Recent work of the aspect-oriented software development community indicates that dynamic aspects are becoming of increased interest. Dynamic aspects offer compositions that can be made effective or revoked at runtime. Prominent activities in this research area are efforts to provide technologies for dynamic method call interception (MCI [4]) or extensions to virtual machines (VM) for enhanced method call dispatch. Systems like PROSE [5], [6], Steamloom [7], JAC [8], AspectL [9], or AspectS [10] are all concerned with hot-deployment of aspects. They employ runtime weaving to dynamically add new code, modify or remove available code or change the way the base application is interpreted. Their weaver considers the systems or code segments to be combined at one particular point in time. Pointcut expressions or predicates (both terms are used interchangeably in this text) are evaluated to compute sets of join-point shadows [11] to be instrumented, and integration steps are performed as necessary to provide the desired composed behavior. Join-point shadows are roughly correspondent locations of actual join-points in a program's representation such as the program's source or its meta structure. We consider poincut predicates to be one essential contribution of AOP to generically designate subsets of a system's computational properties. Examples for that are all accesses to an instance variable, all sends are receptions of a message, or all messages sent by a group of senders or received by a specific receiver.

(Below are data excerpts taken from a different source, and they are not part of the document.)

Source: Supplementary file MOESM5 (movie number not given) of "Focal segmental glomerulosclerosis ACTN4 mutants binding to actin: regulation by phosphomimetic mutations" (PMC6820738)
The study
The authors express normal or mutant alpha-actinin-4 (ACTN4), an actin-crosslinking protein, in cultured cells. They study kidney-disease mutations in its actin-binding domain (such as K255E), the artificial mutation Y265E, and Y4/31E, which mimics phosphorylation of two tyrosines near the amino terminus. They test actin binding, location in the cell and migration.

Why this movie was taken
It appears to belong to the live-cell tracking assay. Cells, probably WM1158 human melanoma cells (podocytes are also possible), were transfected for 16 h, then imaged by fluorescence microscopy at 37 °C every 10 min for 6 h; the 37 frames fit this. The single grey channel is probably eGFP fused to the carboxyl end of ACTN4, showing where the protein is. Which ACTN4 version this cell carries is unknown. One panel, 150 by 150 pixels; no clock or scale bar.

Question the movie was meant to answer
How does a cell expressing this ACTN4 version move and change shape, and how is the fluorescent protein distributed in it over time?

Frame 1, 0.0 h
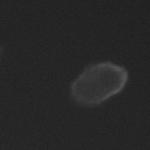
The cell is holding its alpha-actinin-4 mainly at the cortex, the actin layer beneath the plasma membrane. ACTN4-eGFP, the probable label, forms a nearly continuous rim around an oval cell, while the interior is dim and fairly even. A widefield image of a rounded cell evenly filled with protein should be brightest in its thick middle, so the rim argues for real cortical enrichment, or for spread, thicker margins rich in actin.

From other work, ACTN4 is an antiparallel dimer with an actin-binding domain at each end, so it ties filaments together. Those links must let go often enough for a cell to remodel its cortex, protrude and crawl. K255E binds actin more tightly than normal, whereas mimicking phosphorylation at tyrosines 4 and 31 weakens binding. The experiment asks how such changes alter ACTN4's location and the cell's movement, though the version carried here is unknown.

At this moment the cell is compact and smooth-edged, with no obvious lamellipodium, stress fibres or clumps of ACTN4 at this resolution. The rim is stronger at one end and along an adjoining flank, so ACTN4 is unevenly distributed. That could mark a future front, a contracting rear or simply a thicker edge; one frame cannot show direction.

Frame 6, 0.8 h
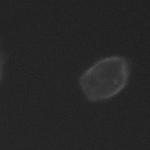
The cell is remodelling its cortex at both ends, more than it is travelling. The ACTN4-rich end pushed out slightly, then pulled in sharply within one 10-minute interval, becoming blunt and carrying its strongest ACTN4 rim. Probably myosin-driven contraction compacted the crosslinked actin there, though a sharper focus or a steeper edge could also brighten it.

That end then crept back out. Its rim is now fainter and broader, with a hazy margin beyond it, as if the cortex is loosening into a thin protrusion. Meanwhile the opposite end lost its clear rim and had a ragged, faint edge, then drew in and closed with a straighter border. The cell is thus shorter and has shifted only modestly toward the ACTN4-rich end.

Because ACTN4 was strongest when that end was withdrawn, its enrichment does not simply mark a leading edge. The rim's rearrangement within tens of minutes shows that the ACTN4-containing cortex remains remodelable. A small ACTN4 spot inside that end is too brief to interpret.

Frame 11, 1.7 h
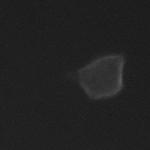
The cell is repeatedly extending and withdrawing its ACTN4-rich end, making little net headway. That end pushed out by 1.0 h, drew in by 1.2 h, partly recovered, then retracted further by 1.5 h. ACTN4 was concentrated into a strong rim at both withdrawals and was weaker during both extensions, which strengthens the link between enrichment and retraction. Probably contraction compacts the crosslinked actin there, though folding or thickening of the edge could contribute.

The two withdrawals differed. At 1.2 h the opposite end stayed put, so the cell shortened; at 1.5 h the opposite corner moved out as the ACTN4-rich edge moved in, so the body shifted back along its length, and by 1.7 h both had partly reversed.

The second retraction also changed the cortex's form: the rounded end became a straight, ACTN4-rich band between two corners, and the cell is now angular. Straight edges between corners suggest a tensed actin bundle pulling between adhesions, although adhesions are not labelled. By 1.7 h the band has weakened.

At the opposite end, a faint ACTN4 haze now extends beyond the corner, possibly a thin new protrusion. The earlier shift toward the ACTN4-rich end has not continued, so the cell has no settled front.

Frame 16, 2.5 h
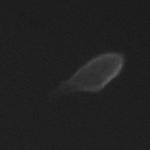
The cell is breaking its compact symmetry, elongating by pulling in one flank while extending the end opposite the ACTN4-rich band. The faint haze there at 1.7 h proved brief: by 1.8 h that end had closed behind a continuous rim. From 2.0 h the rim faded and the end pushed outward, now reaching well beyond the body as a tapered, ACTN4-poor extension. Because the opposite end has stayed almost in place, this is probably a new protrusion, not a tail left behind by an advancing body.

The fastest change came between 2.2 and 2.3 h, when the flank beside the ACTN4-rich band collapsed inward. ACTN4 formed its strongest line along that withdrawn edge, then weakened by 2.5 h, repeating the link with retraction. Probably an adhesion released and contraction compacted the crosslinked cortex there, perhaps helping drive cytoplasm toward the weaker-rimmed end. A candidate front now exists, but the body has not yet followed it.

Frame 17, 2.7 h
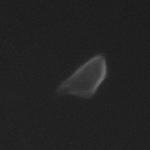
The cell has now pulled its rear in, and its body is following the candidate front for the first time. Within 10 minutes the ACTN4-rich end retracted by roughly a quarter of the body's length, changing from a rounded cap to an angular edge. The cell became shorter, because the front of the extension stayed nearly in place while the rear came in, so this is not simply the whole cell drifting.

ACTN4 again brightened and broadened into a band along the withdrawn edge, the fourth such retraction at this end, besides the flank's collapse. Probably rear adhesions released and myosin compacted the crosslinked cortex, although a thicker, rounder edge would also look brighter.

At the opposite end, the body moved forward almost as far as the rear did and filled most of the extension, whose base widened and gained ACTN4. Probably contraction pushed cytoplasm and cortex into it. Only its faintest outermost part is no longer visible, having withdrawn or thinned below detection. The body's shift therefore comes from rear retraction and filling of the extension, not from further extension, and the front may not last.

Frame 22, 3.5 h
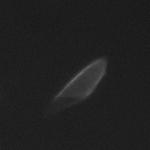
The cell has re-extended the same end, so its polarity outlasted the filling of the first extension. That end was blunt at 2.8 h, then sent out a faint haze at 3.0 h and a narrow, tapered extension by 3.2 h. By 3.5 h this had broadened into a sheet across the cell's front. The sheet is much dimmer than the body, from which it is sharply divided; it is probably a thin lamella pushed out by actin assembly, and thinness alone could explain its low ACTN4 signal. Part of its side margin is slightly brighter than the sheet just behind it, so a little ACTN4 may line that edge.

The rear tip has hardly moved, so the cell is lengthening and narrowing more than travelling. The rear flank's ACTN4 band peaked at 2.8 h, when that edge moved in only slightly, then weakened, while the long flank drew in slightly and gained a sharp, smooth ACTN4 line. That line persists with little retraction, so enrichment does not mark withdrawal alone; it probably also marks a tensed cortical bundle that restrains the sides and favours protrusion at the front.

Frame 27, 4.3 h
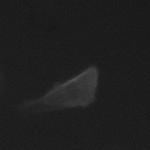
The cell is now moving its body into the front, turning a thin extension into real, though slow, displacement. The sharp border between dim sheet and body persisted at 3.7 h, blurred by 3.8 h and was gone by 4.0 h as the body filled the sheet. Meanwhile the front tip kept extending, narrowing and turning away from its earlier axis. The rear tip held until 4.0 h, then retracted within 10 minutes; probably its adhesions gave way under tension. ACTN4 brightened only slightly there, so strong enrichment does not accompany every retraction.

The flank opposite the long ACTN4 line spread a faint margin from about 4.0 h, which had filled by 4.3 h, making the cell triangular. The line itself straightened, then weakened at 4.3 h as a small faint protrusion appeared beyond it. This fits a tensed cortical bundle that suppresses protrusion until it loosens, although the two changes came together and do not show which led. The dimmer, more even body probably reflects thinning as it spreads: the cell's total ACTN4 signal stayed within about 5% over this interval while its outline widened, so protein was spread out, not bleached, though focus could add to the softness.

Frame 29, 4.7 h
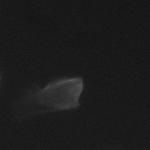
The cell is hauling its rear toward the front while the front spreads sideways, so it now travels by coordinated rear retraction. The rear edge withdrew in both 10-minute steps, more in the first. Its two corners behaved differently: one kept moving in, while the other nearly stopped after 4.5 h, and the edge between them became concave. Probably a remaining adhesion holds the second corner while contraction pulls the edge inward.

ACTN4 strengthened along this edge by 4.5 h and remained as a broader band at 4.7 h, again accompanying retraction. The cell's total ACTN4 signal has stayed steady, so the body's renewed brightness reflects protein gathered by shortening and thickening, though focus may contribute.

The narrow front has opened into a broad, very faint sheet, probably a thin lamella. The small protrusion on the long flank merged into an outward bow. The ACTN4 line curved with it and is strongest near the rear, which suggests that restraint has eased toward the front.

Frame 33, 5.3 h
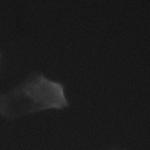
The cell released one rear corner and pulled its body further into the lamella, in a burst rather than by steady crawling. The rear held almost still until 4.8 h and edged in by 5.0 h. By 5.2 h the corner at the end of the long ACTN4 line had withdrawn sharply, by about a fifth of the body's length, while the other moved less and then stayed put as a pointed tip. Probably the first corner's adhesions failed while the second's still held.

ACTN4 was redistributed with this release. A faint sheet had begun to spread ahead of the flank line's front end by 4.8 to 5.0 h, while the line behind it was still clear. Only by 5.2 h did the line break up, and ACTN4 now concentrates along the withdrawn rear edge. Protrusion here therefore started before the line weakened. The sheet may simply grow where the bundle ends, or it may help dismantle the bundle; the bundle did not have to loosen first.

The dim front sheet reaches the field edge, where the signal is stronger at 5.3 h; this may be its thicker leading margin or a neighbouring cell.

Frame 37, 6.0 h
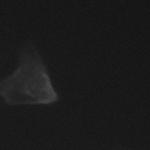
The cell is turning: it builds a second front from the flank that earlier loosened, roughly at right angles to its old one. By 5.5 h the released rear corner had flattened and a strong, straight ACTN4 line ran to the pointed tip, probably a newly tensed bundle. From 5.7 h a faint sheet grew beyond the line's other end, extending furthest by 6.0 h as the line weakened. This again fits ACTN4-rich bundles restraining edges while thin, actin-driven sheets advance where they are absent.

The pointed tip held until 5.8 h, then withdrew, probably as its adhesions failed. The opposite flank gained an ACTN4 line and straightened as the old lamella's nearby corner drew in, though part of that lamella lies outside the field. The lamella's margin is now continuous with the cell's outline, favouring its own thicker edge over a neighbour at 5.3 h.

ACTN4 thus remains redistributable as the cell repolarizes, but without the construct's identity this cannot be assigned to any mutation.

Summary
The cell moves by letting a thin front advance while its contractile cortex restrains the sides and periodically pulls in the rear. At 0.0 h it was a compact oval with a nearly continuous rim of ACTN4-eGFP (the probable label). Until about 1.7 h it extended and withdrew its ends with little net travel, becoming angular. From 2.0 to 2.5 h it extended one end and collapsed a flank; at 2.7 h it retracted its rear and its body filled most of that extension. The same end then grew a dim sheet by 3.5 h, while a sharp ACTN4 line held its long flank. The body filled the sheet by 4.0 h, and the rear followed in bursts near 4.2, 4.5 and 5.2 h; with the one at 2.7 h, these four 10-minute steps made about half of the net displacement. From 5.7 h a second front grew from a flank where the ACTN4 line had weakened. Probably actin assembly drives the sheets, and myosin tension on ACTN4-crosslinked bundles drives withdrawal; neither actin nor myosin was labelled.

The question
The movie answers this partly. It shows clearly that this cell is motile and repolarizes: its body moved about one starting cell length, mostly after 2.5 h, changing from oval (0.0 h) to angular (1.7 h), elongated (3.5 h), broad-fronted (4.7 h) and triangular with a new front (6.0 h). The fluorescent protein stayed enriched along cortical edges, notably withdrawn or straight ones, and was dim in advancing sheets. It rearranged within 10 to 20 minutes while the cell's total signal stayed steady, so these changes are redistribution, not bleaching or new synthesis. The movie cannot say whether dim sheets are poor in ACTN4 or simply thin, how fast molecules unbind, or whether a mutation matters, because the construct is unknown and there is no scale. The study's four companion movies show other cells, also without a stated construct: one likewise keeps its signal along a trailing edge behind a dim sheet, but another carries a bright, ruffled rim at its advancing end. The pattern here is therefore not shared by all the cells filmed, and single cells cannot assign it to a mutation.

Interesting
1. The cell protruded near ACTN4 lines as they weakened (4.3 and 5.7–6.0 h), but near 5.0 h a sheet began ahead of a line's end before that line broke up at 5.2 h. Bundles may locally suppress protrusion, or protrusion may dismantle them. I am moderately sure of the association, not the cause. Faster imaging with an actin marker, plus local laser cutting of a bundle or light-activated Rac, could establish the order.

2. The cell released its two rear corners separately (4.5–6.0 h), and the edge between them became concave. Uneven adhesion strength may set the timing and direction of turns. Confidence is moderate for separate release, low for a role in turning. Paxillin imaging and traction-force microscopy, with and without myosin inhibition, would test it.

3. The cell kept a sharp boundary between its body and the dim sheet at 3.5–3.7 h, with part of the sheet's side margin slightly brighter than the sheet itself, then lost the boundary by 4.0 h as the body filled in. This could be a thickness step or an actin arc that temporarily holds back the body. Confidence in its cause is low. A cytosolic volume marker imaged alongside ACTN4 and actin would separate these.

Opening up systems and allowing them to be changed after their initial deployment—possibly by code providers other than the original one and probably while they are running—increases the likelihood of system changes not planned for at the beginning of their design and development. Furthermore, in such open systems the point in time changes can happen as well as their order and frequency are undetermined. Presence and characteristics of classes, instances, or methods can be revised at any instant or not at all. Furthermore, we can assume changes that not only address elements that belong to the base system, but to affect aspects themselves. Changing pointcuts and their associated sets of join-point shadows or changes to advice code is an example.

Changes like that can and will have an effect on AOP-induced invariants as mentioned above. Hence, a mechanism is needed to explicitly maintain these invariants.

As a simple illustration let us look at a system that uses classes not known at compile time but loads them dynamically on demand. New classes not known during the development and initial deployment of the original system thus appear. In such a situation the problem from the aspect-oriented point of view is that it is not clear how the system should behave. Should pointcut coverage be monitored, and, if necessary, should aspects be recomposed? Or should such changes be ignored at all? Questions like that are not addressed by current approaches and technologies.

Open Aspects is our approach to handling unplanned system changes at runtime. Open Aspects support explicit adaptation models, allowing developers to describe system change events to be observed and corrective actions to be taken in response to these events. System change events and corrective actions cover both the base system affected by aspects and the aspects themselves affecting the base system. The proper combination of change events and corrective actions allows for conditional just-in-time runtime re-composition.

Contributions of our paper include:

• A description of consistency constraints inherent to aspect-oriented systems.

• A detailed discussion of the associated change problem.

• A solution to this change problem by separating and providing an explicit adaptation model to aspect developers.

• An implementation illustrating our solution and its application.

In the next section we give a motivating example. In Section 3, we explain open aspects in general. Section 4 demonstrates how Open Aspects work in the presence of change. Section 5 describes openAspectS, our implementation of Open Aspects in AspectS. Section 6 shows an application example of OpenAspectS. After discussing related work in Section 7, we summarize our paper in Section 8 and come to a conclusion.